Every so often I’ll create an action that will change a relay setting or something similar. This action will go against one or more computers I see in the console. I run the action independently of user presence and with no constraints on scheduling. Yet I’ll see the action take an hour or more to run, even if the target is one computer and that target has been online all day.
I’ve checked to make sure the target computer is running (which it is) and that the main server and relays are running without performance issue (they’re running perfectly fine). Any ideas on what I may be doing wrong, or something I need to due to tune up the running of the action?
Its possible that the UDP message which lets the BES Client know there is an update occasionally isn’t delivered because of network traffic collisions or something else. Its also possible its having temporary communication problems. After getting the action, you should see the client evaluate it, run it and then post a report on the final status.
What you should do is check the BES Client log at the time your action was issued. You should see something like this if the client gets the udp, successfully gathers the data, runs the action and reports the status.
At 11:35:07 -0700 -
GatherAction command received
GatherAction: Version difference, gathering action site
I’ve tried to open some of the client’s log files and get this error: Not all of the selected computers were able to run the selected action.
I can map a drive to the workstations and can ping these systems too. Where can I find the log file, locally, on the workstation after I map a drive to it?
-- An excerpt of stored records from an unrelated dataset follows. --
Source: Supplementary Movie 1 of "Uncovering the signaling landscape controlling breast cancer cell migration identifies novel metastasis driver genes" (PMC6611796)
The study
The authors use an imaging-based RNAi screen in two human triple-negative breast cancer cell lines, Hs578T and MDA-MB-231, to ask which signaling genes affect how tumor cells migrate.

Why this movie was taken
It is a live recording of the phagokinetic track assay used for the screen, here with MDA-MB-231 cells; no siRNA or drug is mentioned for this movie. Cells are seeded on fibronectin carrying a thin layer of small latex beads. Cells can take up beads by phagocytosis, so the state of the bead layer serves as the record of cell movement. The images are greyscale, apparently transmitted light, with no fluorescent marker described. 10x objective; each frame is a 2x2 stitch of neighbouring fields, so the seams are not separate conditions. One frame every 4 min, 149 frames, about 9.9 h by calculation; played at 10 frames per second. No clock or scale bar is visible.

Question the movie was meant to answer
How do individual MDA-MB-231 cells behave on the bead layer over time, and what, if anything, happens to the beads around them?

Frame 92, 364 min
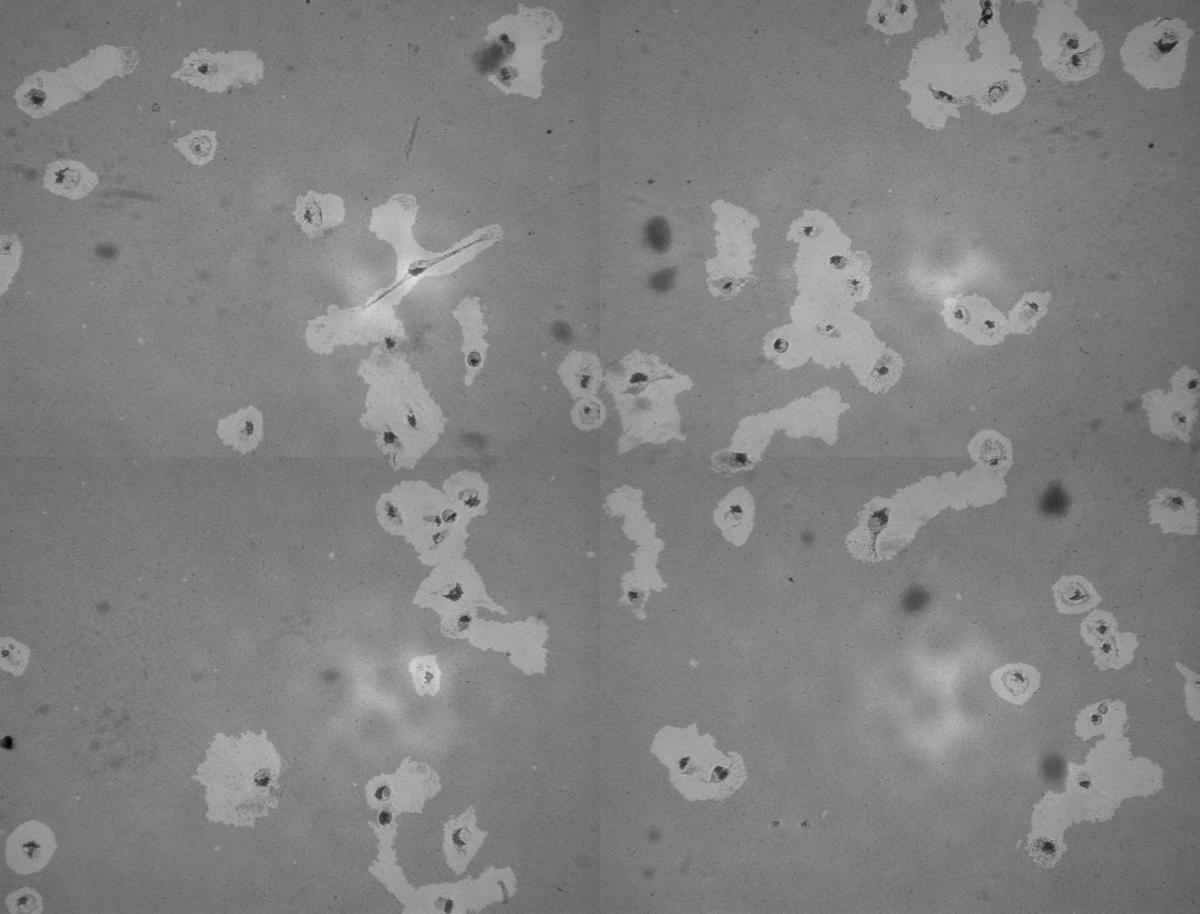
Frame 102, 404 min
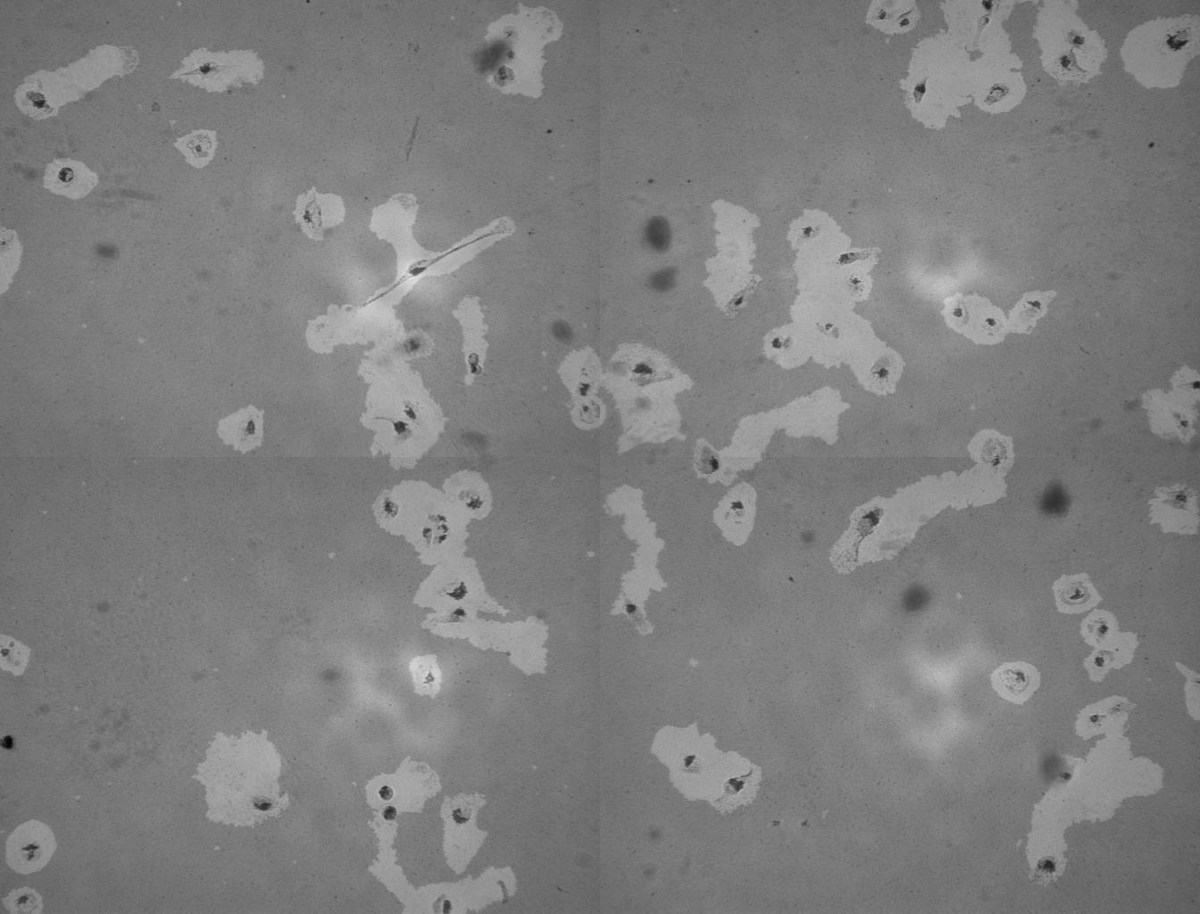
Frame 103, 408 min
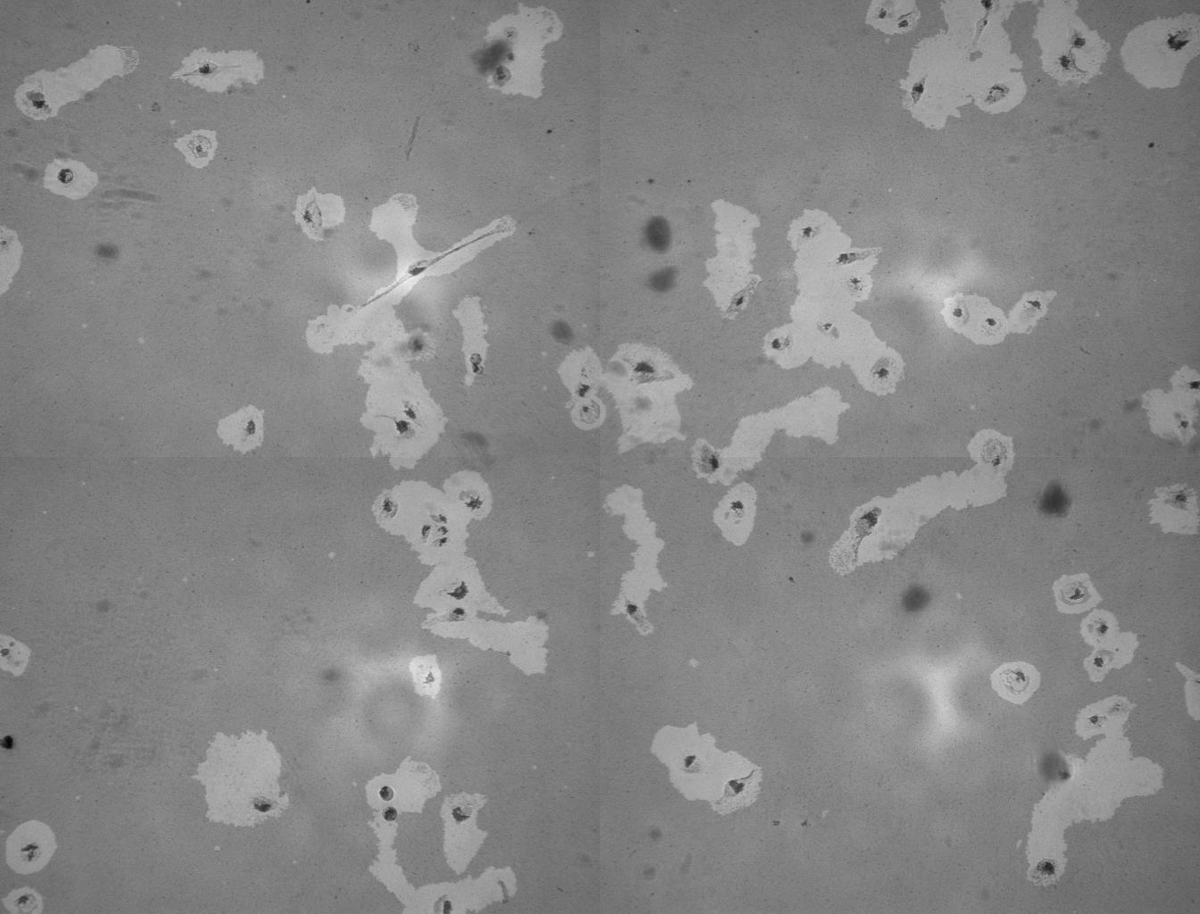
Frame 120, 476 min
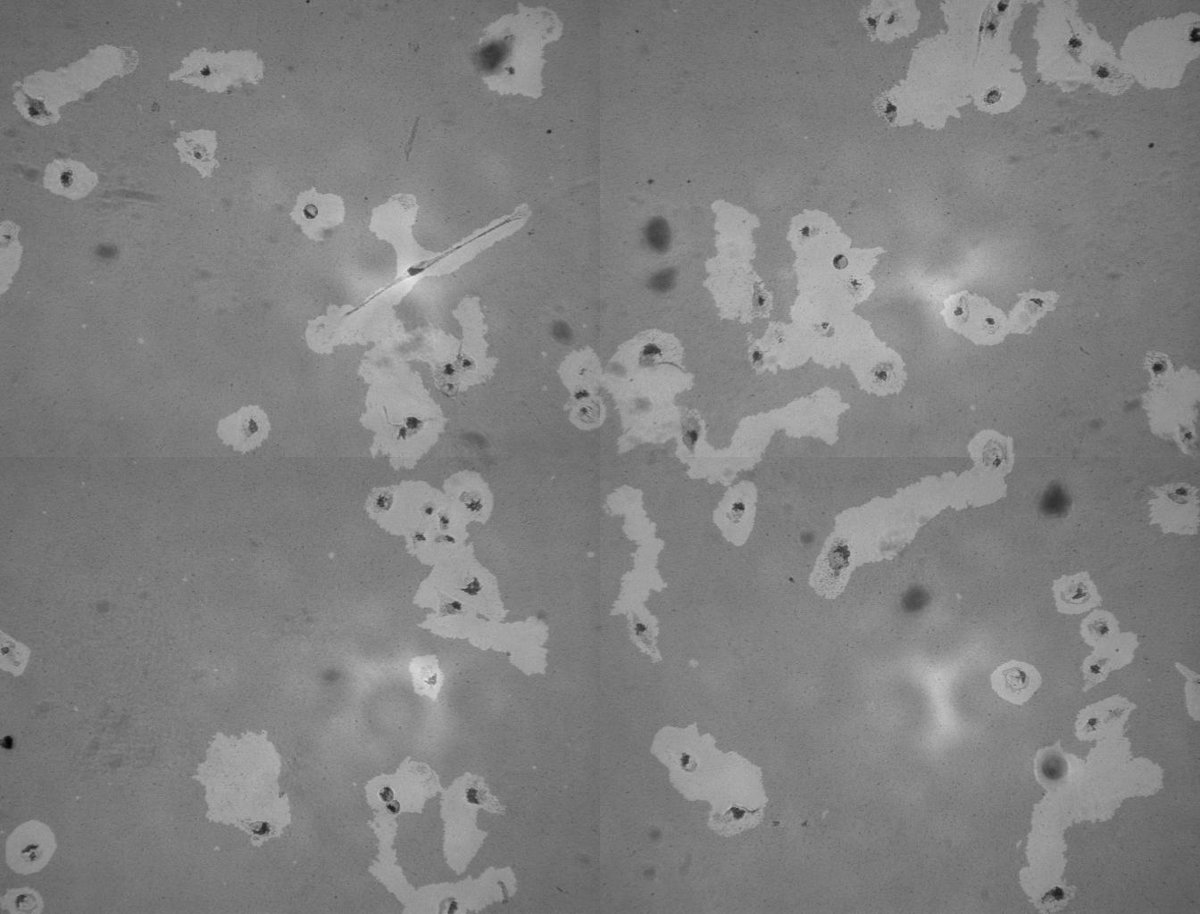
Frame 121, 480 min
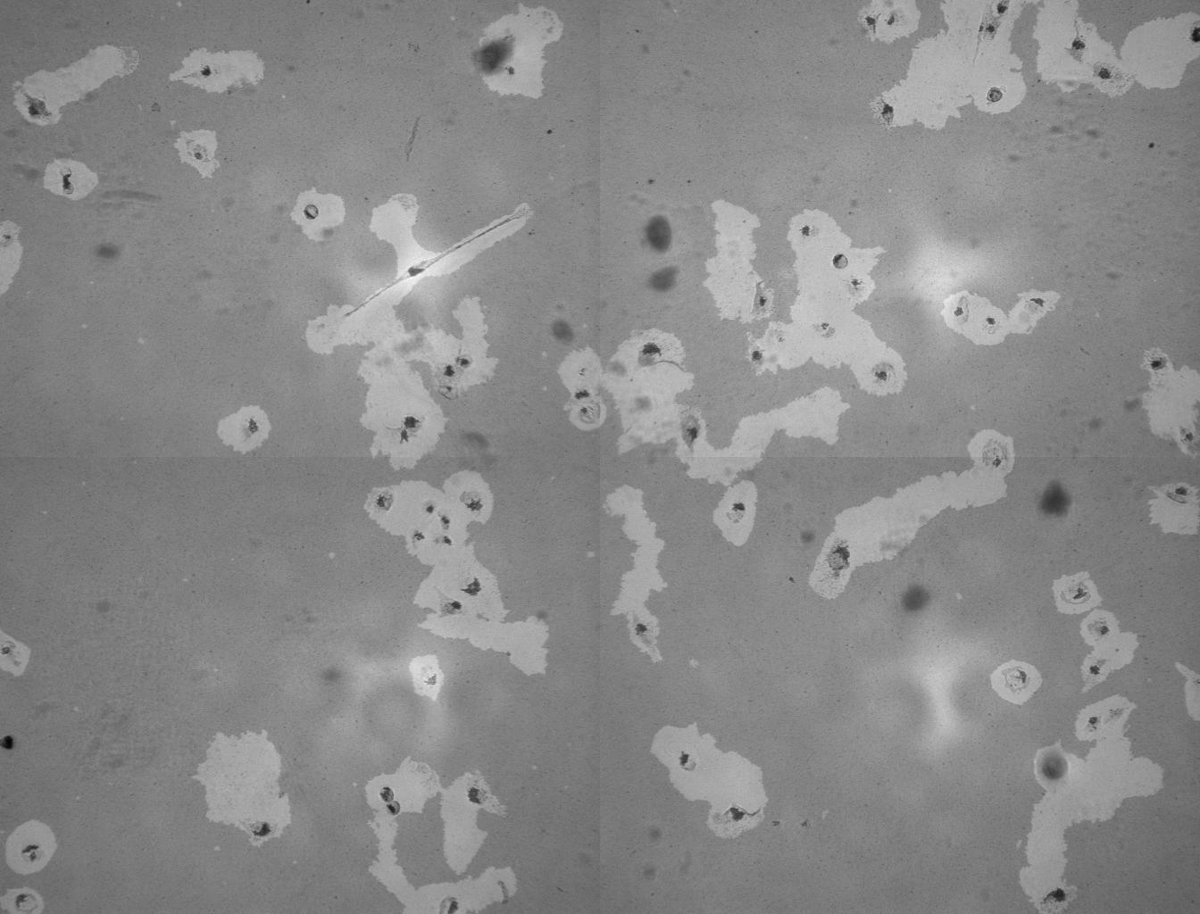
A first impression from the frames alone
Mitotic-like rounding lasts longer as the recording goes on and ends in many undivided spheres. Seen: the first four divisions (about 64-196 min) follow roughly 30-40 min of rounding. Those from 352 min on take about 45-110 min, and several later spheres remain single to the end; the one in the large cluster stays round from about 452 to 592 min. Established: cells round up in mitosis, and checkpoint delay prolongs this state. Inference: accumulating beads could obstruct the spindle or furrow, or light, medium or temperature drift could delay mitosis. Either way the assay would change the cells it measures and bias late track area. Adhesion loss or death could look the same.

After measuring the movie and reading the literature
Cell division slows as the recording goes on
In one movie of breast cancer cells on a bead layer, 4 of 4 cells that rounded up early divided within 40 minutes, but only 1 of 9 cells that rounded up after about 6.4 hours divided within an hour and 5 were still single balls after more than 100 minutes; the cause is untested.

What cannot be tested comes first: this movie has no light-dose series, environmental record, unfilmed wells, viability dye or DNA marker. The cause of what follows is inference.

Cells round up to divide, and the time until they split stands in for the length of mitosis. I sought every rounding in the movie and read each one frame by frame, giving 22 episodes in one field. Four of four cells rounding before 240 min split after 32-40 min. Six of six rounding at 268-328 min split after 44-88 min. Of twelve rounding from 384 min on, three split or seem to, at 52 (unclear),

Thanks. I’m looking through a workstation’s log and do not see any note of a “GatherAction command received”. Is this a UDP packet going out on port 52311?
Ok, so if you don’t see “GatherAction command received” that indicates that the UDP message never arrived at the BES Client. You might try taking a few more actions, in you still don’t see this line that indicates UDP is blocked and you’ll likely want to start checking firewalls. If you do get the message, then you are likely looking at temporary network issues that are causing some UDP messages to be lost but not others.
It looks like Windows Firewall was the culprit. After shutting down that service on a workstation actions moved rather quickly. We’ll work to see how we can get Windows Firewall to get out of Bigfix’s way.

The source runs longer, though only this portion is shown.